[Problem to solve] Whenever a line in the data holds the string "shows", pull that line out.

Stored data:
_ _ _ _

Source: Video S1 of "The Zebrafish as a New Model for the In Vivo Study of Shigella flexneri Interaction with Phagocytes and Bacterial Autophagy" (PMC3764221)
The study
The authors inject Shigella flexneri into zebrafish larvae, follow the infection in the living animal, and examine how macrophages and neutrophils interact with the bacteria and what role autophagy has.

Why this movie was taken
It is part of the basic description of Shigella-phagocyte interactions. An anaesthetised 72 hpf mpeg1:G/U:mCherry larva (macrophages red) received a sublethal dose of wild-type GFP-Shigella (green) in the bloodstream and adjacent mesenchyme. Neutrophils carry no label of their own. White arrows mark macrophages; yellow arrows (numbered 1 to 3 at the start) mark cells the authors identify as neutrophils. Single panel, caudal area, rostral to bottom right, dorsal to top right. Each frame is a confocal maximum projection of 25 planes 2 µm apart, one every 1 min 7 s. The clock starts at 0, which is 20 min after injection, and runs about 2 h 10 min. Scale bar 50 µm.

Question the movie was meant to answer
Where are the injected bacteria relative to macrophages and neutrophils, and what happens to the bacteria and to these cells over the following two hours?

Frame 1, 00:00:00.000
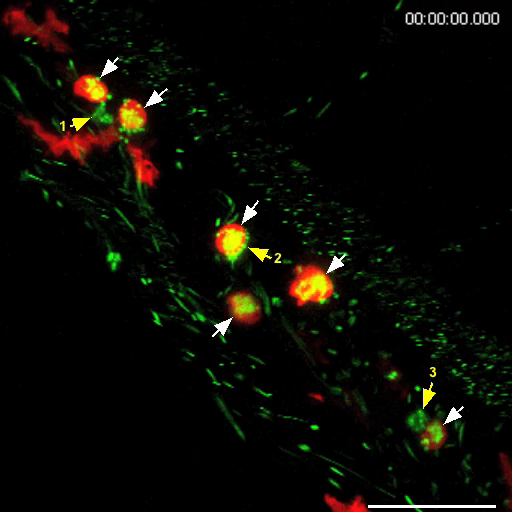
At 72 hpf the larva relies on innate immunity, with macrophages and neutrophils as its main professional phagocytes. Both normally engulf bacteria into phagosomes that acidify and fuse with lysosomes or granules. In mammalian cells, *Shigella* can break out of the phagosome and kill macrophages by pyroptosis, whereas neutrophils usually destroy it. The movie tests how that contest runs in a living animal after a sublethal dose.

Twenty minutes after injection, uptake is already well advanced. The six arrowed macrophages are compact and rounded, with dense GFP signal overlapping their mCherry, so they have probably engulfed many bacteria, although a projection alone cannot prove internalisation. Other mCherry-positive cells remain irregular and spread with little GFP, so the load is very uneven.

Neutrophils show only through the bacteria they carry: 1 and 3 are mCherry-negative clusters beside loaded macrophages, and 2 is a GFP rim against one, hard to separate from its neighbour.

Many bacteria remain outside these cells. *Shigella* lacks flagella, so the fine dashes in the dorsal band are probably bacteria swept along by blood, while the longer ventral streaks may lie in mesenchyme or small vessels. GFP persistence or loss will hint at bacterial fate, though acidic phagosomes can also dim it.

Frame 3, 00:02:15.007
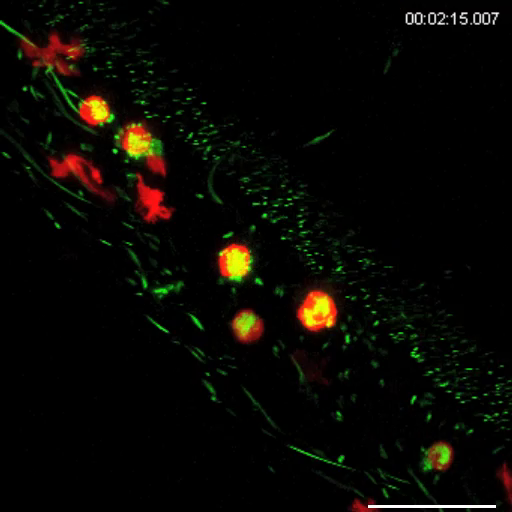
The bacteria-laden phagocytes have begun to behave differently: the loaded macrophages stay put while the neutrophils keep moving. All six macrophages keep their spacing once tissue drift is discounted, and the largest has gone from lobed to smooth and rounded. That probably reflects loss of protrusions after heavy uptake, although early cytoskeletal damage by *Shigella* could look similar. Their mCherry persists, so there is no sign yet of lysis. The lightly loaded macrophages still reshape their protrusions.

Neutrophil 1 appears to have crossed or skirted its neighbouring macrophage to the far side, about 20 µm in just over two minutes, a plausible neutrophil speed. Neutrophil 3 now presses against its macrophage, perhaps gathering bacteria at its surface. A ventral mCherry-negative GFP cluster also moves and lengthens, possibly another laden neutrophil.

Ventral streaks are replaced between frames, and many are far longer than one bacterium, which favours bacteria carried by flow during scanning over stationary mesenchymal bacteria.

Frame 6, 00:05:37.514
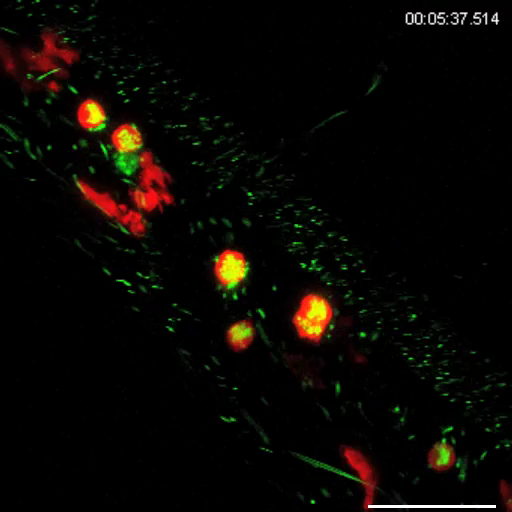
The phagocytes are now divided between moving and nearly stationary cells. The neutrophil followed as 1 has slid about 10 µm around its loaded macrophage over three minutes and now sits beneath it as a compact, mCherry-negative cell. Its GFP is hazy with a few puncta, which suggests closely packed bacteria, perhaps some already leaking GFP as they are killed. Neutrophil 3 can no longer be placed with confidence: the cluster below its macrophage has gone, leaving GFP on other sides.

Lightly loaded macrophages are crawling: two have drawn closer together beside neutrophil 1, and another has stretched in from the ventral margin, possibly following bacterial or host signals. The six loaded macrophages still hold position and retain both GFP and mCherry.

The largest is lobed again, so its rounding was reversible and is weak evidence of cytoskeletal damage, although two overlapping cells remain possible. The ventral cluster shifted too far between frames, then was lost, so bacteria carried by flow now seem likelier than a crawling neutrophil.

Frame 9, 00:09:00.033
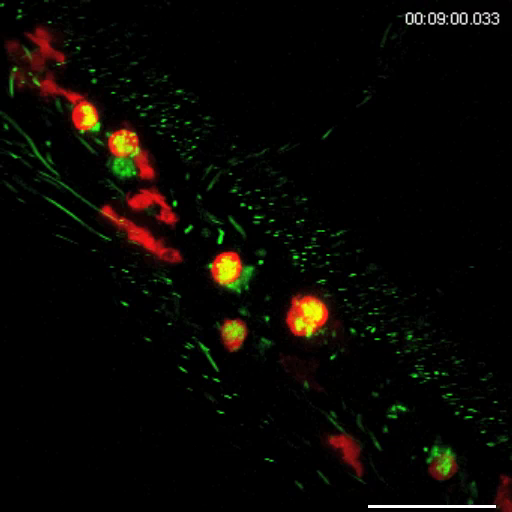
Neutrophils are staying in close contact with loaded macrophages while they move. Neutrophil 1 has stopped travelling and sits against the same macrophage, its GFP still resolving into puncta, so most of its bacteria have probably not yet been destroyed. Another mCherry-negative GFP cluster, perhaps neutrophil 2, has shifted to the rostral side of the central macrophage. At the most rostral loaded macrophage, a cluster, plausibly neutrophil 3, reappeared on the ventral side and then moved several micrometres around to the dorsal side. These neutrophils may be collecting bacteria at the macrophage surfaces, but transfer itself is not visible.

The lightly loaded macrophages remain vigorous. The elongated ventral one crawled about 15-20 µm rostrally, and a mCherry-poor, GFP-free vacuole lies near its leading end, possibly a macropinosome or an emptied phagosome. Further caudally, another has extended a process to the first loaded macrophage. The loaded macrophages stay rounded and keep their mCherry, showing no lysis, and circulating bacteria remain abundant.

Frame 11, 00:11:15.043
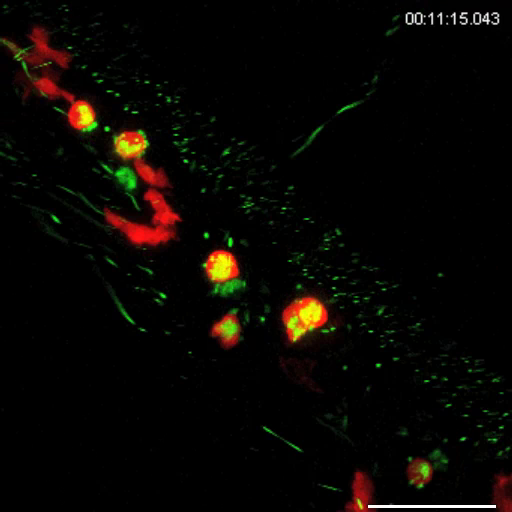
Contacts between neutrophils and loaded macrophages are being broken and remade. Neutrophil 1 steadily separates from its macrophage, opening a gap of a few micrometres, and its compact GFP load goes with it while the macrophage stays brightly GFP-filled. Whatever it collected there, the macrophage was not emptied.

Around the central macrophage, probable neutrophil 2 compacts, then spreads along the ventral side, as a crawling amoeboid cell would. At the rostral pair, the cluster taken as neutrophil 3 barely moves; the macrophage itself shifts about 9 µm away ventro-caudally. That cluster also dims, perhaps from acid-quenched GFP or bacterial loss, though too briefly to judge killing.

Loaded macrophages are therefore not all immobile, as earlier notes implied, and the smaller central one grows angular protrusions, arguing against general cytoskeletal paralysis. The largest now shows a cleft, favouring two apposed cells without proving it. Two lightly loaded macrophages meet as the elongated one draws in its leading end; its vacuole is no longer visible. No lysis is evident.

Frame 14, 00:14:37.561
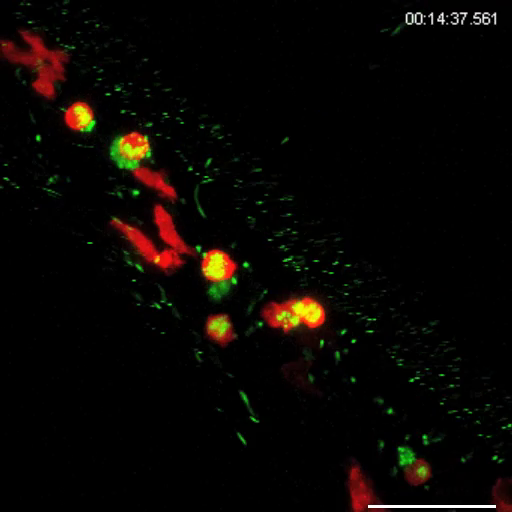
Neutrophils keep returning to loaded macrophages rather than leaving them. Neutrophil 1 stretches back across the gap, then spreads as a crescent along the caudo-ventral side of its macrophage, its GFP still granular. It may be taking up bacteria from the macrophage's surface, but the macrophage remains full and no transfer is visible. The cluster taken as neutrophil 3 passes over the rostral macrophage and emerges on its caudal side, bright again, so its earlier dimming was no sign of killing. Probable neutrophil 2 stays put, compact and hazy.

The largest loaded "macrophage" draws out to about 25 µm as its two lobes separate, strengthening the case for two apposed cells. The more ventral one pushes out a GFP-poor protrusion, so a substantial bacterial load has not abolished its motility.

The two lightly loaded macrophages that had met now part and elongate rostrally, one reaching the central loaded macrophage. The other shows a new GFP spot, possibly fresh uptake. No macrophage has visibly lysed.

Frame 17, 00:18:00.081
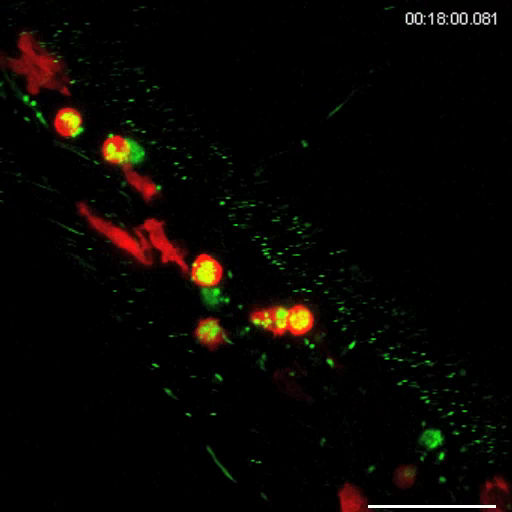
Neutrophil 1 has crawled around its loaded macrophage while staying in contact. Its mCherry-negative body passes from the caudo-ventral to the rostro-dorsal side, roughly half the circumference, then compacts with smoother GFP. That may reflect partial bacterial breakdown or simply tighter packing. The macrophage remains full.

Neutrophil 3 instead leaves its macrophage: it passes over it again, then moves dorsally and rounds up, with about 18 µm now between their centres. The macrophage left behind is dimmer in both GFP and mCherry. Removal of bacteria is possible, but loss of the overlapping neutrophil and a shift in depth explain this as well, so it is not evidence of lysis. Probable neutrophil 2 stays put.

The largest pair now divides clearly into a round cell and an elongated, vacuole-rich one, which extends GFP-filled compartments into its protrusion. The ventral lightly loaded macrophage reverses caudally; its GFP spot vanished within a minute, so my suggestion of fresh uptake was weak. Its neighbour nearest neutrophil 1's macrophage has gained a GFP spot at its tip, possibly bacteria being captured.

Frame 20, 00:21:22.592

_ _ _ _

[Task result]
Loaded macrophages are therefore not all immobile, as earlier notes implied, and the smaller central one grows angular protrusions, arguing against general cytoskeletal paralysis. The largest now shows a cleft, favouring two apposed cells without proving it. Two lightly loaded macrophages meet as the elongated one draws in its leading end; its vacuole is no longer visible. No lysis is evident.
The two lightly loaded macrophages that had met now part and elongate rostrally, one reaching the central loaded macrophage. The other shows a new GFP spot, possibly fresh uptake. No macrophage has visibly lysed.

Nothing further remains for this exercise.